Check each line of the material below for the string "endoplasmic" and reply with how many have it, nothing more.

**** RECORDED DATA ****

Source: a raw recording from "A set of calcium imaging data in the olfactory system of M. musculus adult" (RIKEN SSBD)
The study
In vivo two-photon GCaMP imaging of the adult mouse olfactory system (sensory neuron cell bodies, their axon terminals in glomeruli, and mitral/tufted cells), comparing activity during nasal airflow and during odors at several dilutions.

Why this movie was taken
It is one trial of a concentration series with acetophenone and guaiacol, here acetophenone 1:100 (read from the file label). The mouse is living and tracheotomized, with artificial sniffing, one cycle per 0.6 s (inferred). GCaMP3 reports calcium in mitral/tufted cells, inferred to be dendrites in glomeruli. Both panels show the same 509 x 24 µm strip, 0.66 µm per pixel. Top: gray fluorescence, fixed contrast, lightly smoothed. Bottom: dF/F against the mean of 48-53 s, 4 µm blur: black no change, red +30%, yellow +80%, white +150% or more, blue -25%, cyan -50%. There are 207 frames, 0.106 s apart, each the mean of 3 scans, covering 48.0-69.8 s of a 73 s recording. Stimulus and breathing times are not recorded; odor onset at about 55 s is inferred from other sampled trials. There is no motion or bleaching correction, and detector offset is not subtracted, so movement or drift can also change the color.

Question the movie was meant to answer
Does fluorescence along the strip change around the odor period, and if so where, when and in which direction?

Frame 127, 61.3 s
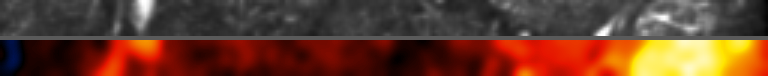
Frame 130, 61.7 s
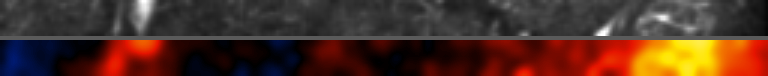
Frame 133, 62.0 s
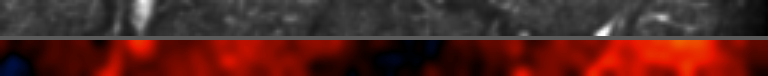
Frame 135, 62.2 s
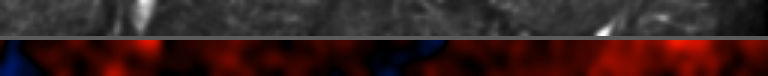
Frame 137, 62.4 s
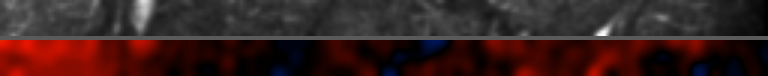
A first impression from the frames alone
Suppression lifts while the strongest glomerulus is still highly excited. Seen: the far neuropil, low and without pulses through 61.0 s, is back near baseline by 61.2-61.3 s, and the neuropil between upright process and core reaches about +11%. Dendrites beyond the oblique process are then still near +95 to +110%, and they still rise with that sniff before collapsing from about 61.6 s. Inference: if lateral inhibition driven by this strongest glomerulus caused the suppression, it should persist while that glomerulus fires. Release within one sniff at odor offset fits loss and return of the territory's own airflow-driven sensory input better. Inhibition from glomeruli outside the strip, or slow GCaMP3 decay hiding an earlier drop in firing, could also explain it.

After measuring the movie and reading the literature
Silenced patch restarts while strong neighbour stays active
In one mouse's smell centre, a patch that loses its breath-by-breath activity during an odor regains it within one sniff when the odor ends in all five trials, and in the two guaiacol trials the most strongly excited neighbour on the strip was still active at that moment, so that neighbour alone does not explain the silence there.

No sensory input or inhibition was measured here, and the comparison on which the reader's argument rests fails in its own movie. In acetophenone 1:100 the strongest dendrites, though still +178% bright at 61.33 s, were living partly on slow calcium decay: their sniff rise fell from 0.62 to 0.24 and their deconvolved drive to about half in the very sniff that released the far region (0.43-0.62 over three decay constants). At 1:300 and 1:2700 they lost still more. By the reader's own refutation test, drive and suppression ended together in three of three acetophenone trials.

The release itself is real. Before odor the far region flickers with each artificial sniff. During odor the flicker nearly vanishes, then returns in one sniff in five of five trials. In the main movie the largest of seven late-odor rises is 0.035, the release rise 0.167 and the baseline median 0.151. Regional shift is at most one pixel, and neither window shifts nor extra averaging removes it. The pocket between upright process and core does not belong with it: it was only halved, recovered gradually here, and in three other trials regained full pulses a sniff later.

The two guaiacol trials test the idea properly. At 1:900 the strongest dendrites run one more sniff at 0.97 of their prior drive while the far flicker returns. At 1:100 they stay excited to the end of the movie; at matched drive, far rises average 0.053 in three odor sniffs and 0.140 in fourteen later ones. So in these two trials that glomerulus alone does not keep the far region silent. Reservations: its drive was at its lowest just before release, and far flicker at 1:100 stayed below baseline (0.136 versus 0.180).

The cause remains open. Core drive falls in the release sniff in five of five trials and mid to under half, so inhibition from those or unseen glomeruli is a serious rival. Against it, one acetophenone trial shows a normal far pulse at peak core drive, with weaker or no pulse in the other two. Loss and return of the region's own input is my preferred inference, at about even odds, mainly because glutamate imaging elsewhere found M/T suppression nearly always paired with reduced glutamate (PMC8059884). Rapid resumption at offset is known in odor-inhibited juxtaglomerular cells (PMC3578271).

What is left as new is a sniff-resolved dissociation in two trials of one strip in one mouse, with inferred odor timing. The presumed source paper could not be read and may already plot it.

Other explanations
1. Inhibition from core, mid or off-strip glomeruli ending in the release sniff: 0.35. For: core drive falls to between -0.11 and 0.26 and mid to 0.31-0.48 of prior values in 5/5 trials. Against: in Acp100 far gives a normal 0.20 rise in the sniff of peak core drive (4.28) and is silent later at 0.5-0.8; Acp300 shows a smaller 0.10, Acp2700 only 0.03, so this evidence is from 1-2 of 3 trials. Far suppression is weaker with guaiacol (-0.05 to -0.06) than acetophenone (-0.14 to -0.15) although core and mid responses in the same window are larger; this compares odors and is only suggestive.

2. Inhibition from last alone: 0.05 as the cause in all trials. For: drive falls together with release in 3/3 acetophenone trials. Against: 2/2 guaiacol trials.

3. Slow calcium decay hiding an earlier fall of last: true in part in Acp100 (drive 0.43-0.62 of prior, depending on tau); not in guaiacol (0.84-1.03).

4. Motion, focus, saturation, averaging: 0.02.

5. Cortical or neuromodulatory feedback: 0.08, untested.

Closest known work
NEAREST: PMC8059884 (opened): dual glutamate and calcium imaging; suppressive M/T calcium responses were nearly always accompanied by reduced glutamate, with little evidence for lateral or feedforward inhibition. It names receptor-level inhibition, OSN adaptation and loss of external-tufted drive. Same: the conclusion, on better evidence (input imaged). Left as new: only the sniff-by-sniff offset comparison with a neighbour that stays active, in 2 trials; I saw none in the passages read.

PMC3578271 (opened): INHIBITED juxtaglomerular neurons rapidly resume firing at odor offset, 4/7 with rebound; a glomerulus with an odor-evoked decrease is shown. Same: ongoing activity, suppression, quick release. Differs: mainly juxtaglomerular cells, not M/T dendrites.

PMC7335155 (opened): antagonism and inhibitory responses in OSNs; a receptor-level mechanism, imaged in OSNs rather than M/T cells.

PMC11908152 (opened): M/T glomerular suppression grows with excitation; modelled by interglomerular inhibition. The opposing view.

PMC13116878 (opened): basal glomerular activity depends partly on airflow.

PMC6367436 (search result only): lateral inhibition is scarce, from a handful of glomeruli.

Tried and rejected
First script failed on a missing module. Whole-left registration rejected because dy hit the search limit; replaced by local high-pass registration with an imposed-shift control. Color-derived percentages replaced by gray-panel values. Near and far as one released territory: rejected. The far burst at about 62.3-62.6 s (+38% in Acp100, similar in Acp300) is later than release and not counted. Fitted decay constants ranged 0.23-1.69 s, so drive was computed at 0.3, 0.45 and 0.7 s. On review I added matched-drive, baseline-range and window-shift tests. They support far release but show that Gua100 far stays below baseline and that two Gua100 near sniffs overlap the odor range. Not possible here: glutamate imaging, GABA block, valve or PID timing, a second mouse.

****
**** RECORDED DATA ****

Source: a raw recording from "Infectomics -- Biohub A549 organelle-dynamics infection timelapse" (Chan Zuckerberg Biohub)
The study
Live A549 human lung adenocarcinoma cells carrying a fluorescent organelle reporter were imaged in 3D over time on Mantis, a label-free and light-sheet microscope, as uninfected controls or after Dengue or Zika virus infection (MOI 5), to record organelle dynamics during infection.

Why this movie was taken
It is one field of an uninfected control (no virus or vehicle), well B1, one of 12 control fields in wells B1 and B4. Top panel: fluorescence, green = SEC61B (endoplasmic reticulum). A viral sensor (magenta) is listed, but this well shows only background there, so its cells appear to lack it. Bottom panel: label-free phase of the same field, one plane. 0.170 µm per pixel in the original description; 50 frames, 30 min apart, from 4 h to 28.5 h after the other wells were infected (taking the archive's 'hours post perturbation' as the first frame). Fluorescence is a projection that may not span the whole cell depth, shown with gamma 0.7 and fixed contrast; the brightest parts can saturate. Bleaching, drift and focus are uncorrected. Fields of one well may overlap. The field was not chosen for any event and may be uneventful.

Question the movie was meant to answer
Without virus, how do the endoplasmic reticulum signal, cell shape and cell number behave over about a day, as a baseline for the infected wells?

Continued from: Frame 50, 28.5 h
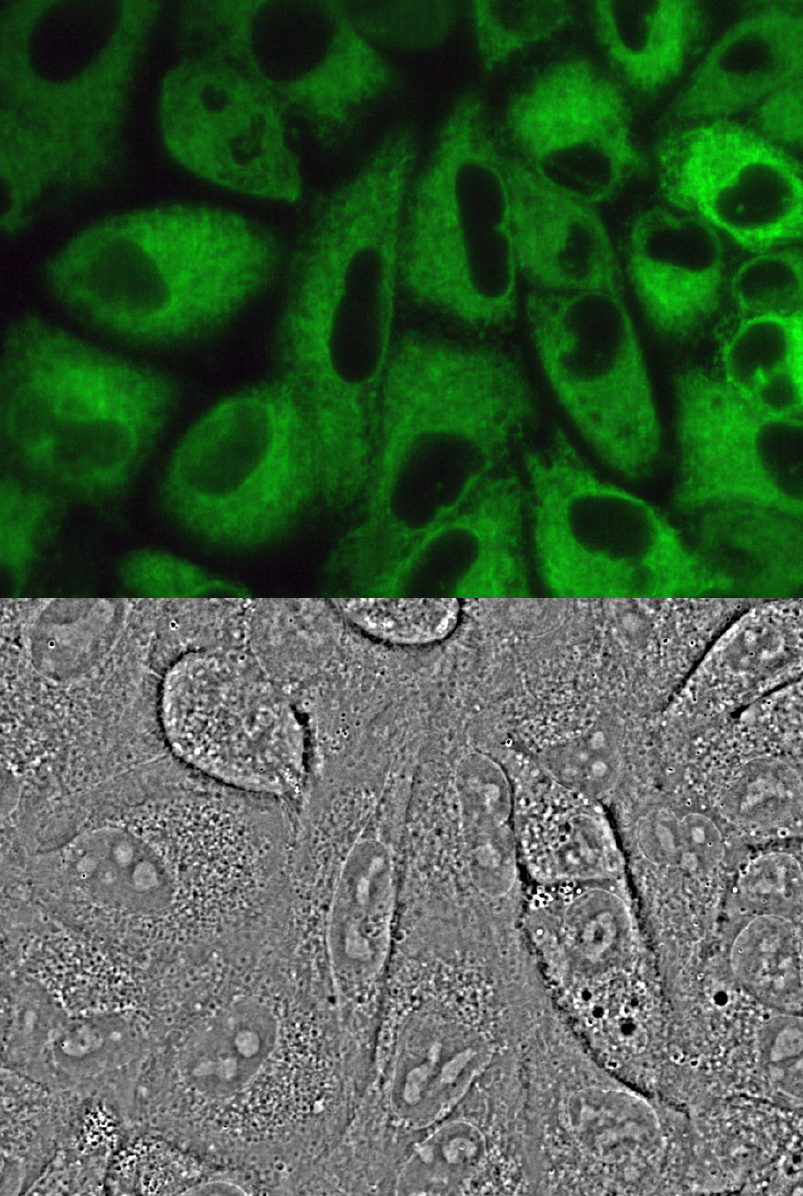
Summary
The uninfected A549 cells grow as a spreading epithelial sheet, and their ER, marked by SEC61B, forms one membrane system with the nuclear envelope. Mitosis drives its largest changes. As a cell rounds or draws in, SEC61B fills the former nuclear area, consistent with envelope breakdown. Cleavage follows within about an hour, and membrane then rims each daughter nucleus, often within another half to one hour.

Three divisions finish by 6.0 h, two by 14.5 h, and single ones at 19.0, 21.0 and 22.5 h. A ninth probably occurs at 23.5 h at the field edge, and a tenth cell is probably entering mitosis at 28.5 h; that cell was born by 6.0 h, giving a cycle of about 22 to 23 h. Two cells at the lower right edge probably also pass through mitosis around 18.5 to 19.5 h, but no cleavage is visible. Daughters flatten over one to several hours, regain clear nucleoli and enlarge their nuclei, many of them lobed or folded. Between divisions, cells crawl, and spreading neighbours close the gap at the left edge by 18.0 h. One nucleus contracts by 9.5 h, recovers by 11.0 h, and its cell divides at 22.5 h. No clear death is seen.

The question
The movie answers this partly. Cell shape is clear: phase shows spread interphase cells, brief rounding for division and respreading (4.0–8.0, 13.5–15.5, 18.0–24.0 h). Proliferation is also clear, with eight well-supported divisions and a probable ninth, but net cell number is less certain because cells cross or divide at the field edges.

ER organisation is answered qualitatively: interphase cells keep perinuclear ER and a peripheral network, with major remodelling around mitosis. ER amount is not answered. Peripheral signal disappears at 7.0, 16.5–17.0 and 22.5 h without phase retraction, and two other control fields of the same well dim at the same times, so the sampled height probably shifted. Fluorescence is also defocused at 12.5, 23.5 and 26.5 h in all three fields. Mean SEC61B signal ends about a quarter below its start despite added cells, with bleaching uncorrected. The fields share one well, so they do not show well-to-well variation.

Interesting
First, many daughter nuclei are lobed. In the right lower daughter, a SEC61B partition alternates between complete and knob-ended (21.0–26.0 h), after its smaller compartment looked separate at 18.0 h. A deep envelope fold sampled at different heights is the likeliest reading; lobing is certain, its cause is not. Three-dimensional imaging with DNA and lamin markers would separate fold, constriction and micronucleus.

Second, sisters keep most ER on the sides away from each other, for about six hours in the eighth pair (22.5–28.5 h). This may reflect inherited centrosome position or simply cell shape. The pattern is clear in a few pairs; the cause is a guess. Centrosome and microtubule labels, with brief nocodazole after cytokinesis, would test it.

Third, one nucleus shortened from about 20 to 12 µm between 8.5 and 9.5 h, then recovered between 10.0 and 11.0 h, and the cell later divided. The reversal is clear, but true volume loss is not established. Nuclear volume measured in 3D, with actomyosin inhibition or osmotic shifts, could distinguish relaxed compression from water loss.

****
**** RECORDED DATA ****

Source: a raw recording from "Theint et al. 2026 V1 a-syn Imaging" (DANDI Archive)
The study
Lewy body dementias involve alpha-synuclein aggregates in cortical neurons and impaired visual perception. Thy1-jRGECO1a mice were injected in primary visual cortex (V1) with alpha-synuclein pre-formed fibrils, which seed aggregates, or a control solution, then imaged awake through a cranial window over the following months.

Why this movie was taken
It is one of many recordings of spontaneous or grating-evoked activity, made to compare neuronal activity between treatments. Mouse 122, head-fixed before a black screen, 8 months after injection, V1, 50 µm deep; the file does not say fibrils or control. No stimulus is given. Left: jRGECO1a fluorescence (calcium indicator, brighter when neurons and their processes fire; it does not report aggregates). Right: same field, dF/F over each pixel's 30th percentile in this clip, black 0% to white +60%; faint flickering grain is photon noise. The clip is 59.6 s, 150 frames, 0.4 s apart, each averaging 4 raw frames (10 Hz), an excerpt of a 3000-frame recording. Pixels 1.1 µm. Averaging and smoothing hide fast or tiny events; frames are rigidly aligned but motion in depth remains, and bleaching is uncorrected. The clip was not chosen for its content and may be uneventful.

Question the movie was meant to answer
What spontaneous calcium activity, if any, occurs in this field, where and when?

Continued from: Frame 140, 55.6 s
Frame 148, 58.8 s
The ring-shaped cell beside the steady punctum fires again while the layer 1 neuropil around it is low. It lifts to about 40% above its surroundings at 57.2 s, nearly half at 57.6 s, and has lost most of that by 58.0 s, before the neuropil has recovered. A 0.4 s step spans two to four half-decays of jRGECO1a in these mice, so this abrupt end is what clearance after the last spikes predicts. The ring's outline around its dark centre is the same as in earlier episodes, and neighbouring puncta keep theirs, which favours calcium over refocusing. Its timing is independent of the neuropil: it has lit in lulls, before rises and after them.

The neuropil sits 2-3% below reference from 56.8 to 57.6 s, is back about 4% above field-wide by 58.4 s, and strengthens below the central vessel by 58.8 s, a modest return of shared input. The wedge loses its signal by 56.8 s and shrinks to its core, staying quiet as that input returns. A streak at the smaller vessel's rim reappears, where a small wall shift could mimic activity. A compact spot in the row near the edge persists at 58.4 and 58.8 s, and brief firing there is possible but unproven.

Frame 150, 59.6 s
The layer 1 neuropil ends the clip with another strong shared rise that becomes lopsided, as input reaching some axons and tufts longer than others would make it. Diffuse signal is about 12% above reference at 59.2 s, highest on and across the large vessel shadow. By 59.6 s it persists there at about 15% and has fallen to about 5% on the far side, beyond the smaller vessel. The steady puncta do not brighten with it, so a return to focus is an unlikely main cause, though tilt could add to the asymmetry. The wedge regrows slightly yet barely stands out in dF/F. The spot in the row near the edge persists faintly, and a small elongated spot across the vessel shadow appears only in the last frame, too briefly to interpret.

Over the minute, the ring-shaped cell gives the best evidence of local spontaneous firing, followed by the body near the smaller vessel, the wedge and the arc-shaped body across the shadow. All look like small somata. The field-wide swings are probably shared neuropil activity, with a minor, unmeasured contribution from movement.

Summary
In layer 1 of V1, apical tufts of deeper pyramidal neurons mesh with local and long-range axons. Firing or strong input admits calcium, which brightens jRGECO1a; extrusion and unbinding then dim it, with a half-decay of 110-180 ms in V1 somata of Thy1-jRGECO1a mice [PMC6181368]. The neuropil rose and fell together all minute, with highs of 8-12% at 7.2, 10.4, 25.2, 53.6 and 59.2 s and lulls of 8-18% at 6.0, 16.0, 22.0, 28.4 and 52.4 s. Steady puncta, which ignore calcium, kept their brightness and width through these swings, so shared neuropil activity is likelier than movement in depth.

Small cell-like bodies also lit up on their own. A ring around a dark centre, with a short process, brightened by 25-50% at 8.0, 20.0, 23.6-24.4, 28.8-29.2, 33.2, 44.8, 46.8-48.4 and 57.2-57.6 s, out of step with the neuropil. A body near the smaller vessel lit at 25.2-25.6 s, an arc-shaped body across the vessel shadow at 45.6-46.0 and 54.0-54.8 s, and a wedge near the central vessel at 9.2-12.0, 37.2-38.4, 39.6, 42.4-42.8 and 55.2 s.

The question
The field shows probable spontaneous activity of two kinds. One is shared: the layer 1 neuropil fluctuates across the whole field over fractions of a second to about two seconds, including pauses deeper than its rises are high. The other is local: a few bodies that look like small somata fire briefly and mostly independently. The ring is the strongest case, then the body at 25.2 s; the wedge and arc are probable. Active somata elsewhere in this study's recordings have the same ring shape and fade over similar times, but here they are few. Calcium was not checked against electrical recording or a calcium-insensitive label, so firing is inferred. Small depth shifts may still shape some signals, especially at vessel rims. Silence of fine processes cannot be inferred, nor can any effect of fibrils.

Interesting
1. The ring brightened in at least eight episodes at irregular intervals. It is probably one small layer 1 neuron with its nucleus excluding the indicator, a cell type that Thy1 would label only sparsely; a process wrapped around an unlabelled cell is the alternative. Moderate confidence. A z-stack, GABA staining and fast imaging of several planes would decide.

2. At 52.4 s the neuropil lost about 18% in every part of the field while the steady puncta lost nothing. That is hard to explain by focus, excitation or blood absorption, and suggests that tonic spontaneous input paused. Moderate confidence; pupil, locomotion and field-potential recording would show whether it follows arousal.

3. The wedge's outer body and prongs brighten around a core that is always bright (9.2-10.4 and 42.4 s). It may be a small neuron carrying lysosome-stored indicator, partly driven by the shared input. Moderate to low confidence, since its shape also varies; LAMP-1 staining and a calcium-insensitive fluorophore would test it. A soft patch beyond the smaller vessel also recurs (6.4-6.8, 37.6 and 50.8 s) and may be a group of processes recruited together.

****

» **YOUR SOLUTION**
2